The SLAM algorithms do not consider path planning and only apply to situations where the path to take is available before deployment. To handle path planning problems while performing SLAM, researchers have appended the planning component to the mapping and localization algorithms, which are called the Active SLAM or ASLAM. Relevant to space applications, an information theory-based algorithm is designed in Ref. [17], where the authors solved the relative localization problem between a stationary target satellite and a chaser spacecraft with an onboard visual camera and determined the optimal camera directional angle for collecting information regarding the target. That work assumed that the chaser circumnavigated the target in a fixed, planar, and circular orbit, and the target consisted of four stationary feature points tracked by the onboard camera. In contrast, in our paper, we consider rotating features and circular relative chaser orbits in both the 2D and 3D domains.

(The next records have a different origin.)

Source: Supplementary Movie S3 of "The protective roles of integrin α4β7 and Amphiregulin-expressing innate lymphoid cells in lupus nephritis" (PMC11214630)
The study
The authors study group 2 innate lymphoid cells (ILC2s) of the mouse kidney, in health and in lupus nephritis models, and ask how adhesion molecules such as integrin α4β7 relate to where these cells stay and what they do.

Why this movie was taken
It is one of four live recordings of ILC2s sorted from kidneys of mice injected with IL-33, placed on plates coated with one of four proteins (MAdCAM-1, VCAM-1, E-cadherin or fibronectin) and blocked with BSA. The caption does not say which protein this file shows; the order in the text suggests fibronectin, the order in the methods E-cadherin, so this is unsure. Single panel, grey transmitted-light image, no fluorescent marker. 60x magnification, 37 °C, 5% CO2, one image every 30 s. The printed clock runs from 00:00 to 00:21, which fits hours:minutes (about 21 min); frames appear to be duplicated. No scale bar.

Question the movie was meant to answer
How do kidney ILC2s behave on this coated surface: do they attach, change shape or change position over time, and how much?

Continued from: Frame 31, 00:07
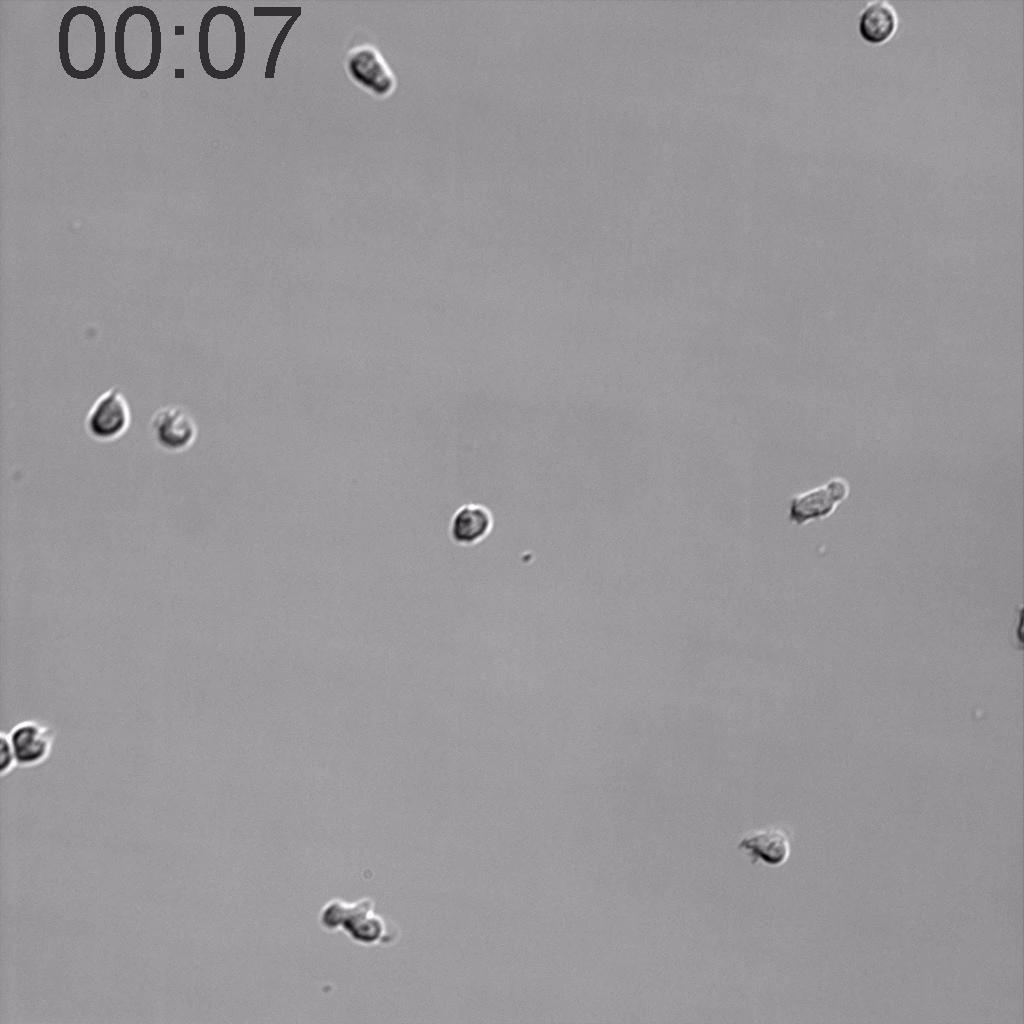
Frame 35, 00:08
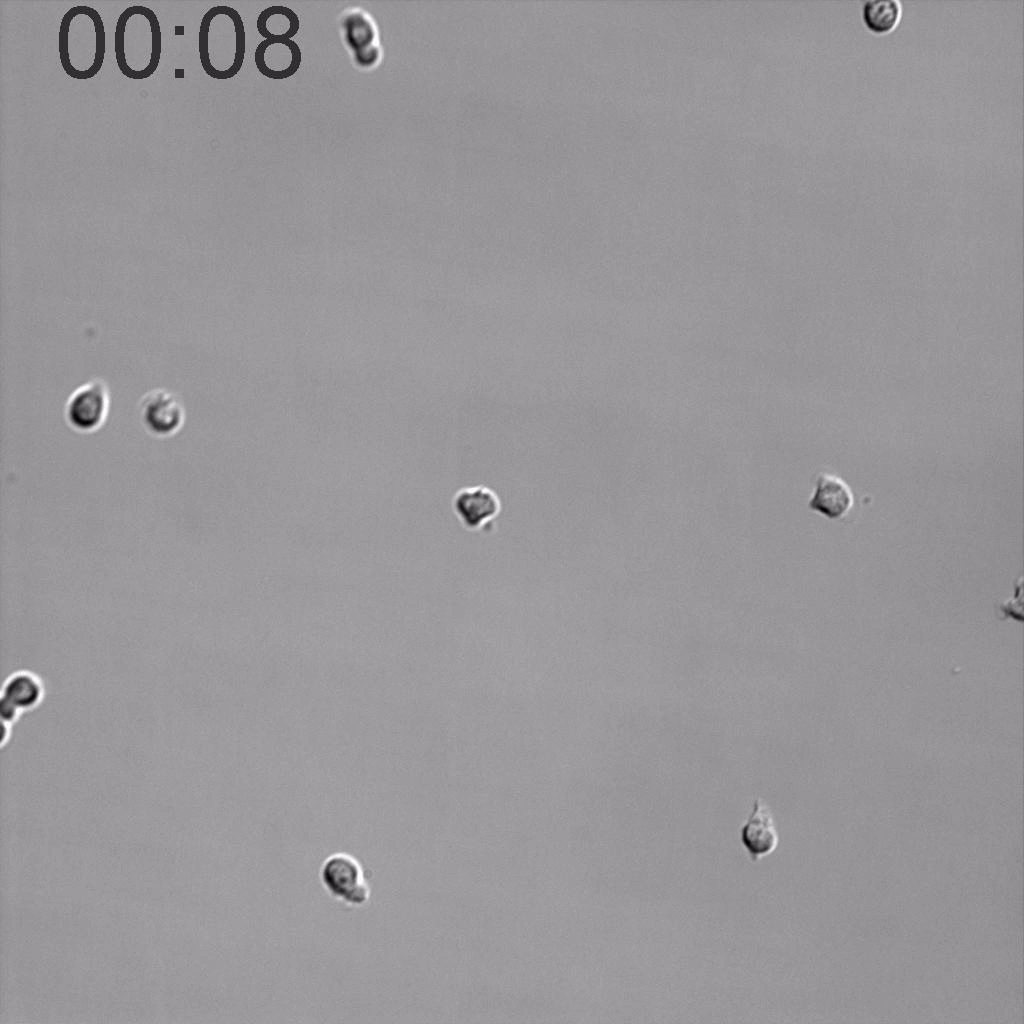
The upper cell of the pair now shows the clearest sequence suggesting active movement, while the cell I thought was crawling has stalled. The paired cell first put out a faint spiky fringe on the side facing the drift. Its round body then advanced over a diameter, faster in the second half of the minute, and trailed a narrow-necked lobe still touching its partner. Actin protrusion followed by rear contraction would explain this, with the contact acting as an anchor, though flow runs the same way.

The presumed crawler absorbed its rear knob within one image while a short ragged foot stayed at the old front. Its body compacted around its own centre instead of being carried forward, then became angular and edged back. Rear contraction without advance suggests the front was poorly anchored, so its crawling was a brief burst at most.

Polarity elsewhere mostly turns over. The lower right cell lost its side-pointing taper, rounded, and formed another about a quarter turn away. The lowest cell gathered its constricted lobes into an oval with one trailing bud while advancing about a diameter. The cell farthest downstream is an exception: it kept its necked lobe behind while advancing nearly a diameter with the drift. Most others shifted under one diameter, without spreading stably.

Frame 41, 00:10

A more recent approach developed for on-orbit inspection missions is the Sampling-Based Model Predictive Optimization (SBMPO) algorithm. In Ref. [18], SBMPO is utilized to design a mission for a mapping spacecraft to observe and map the entire surface of the asteroid Didymain. In Ref. [19], the SBMPO is used for designing a passively safe on-orbit inspection mission for a chaser spacecraft to observe a known, non-cooperative tumbling target. To do so, candidate trajectories are assigned some scores and then, the best trajectory is obtained using a simple heuristic search method. The limitation of considering a known tumbling target is removed in Refs. [20,21], where the authors proposed a modified SBMPO algorithm to design trajectories for a chaser to inspect an unknown, non-cooperative tumbling target. The modified SBMPO is similar to Ref. [19] except the trajectory score includes a term for exploring the unknown target. Also, instead of using a simple heuristic search method to obtain the best trajectories, a more robust approach called the subset simulation (SS) is implemented.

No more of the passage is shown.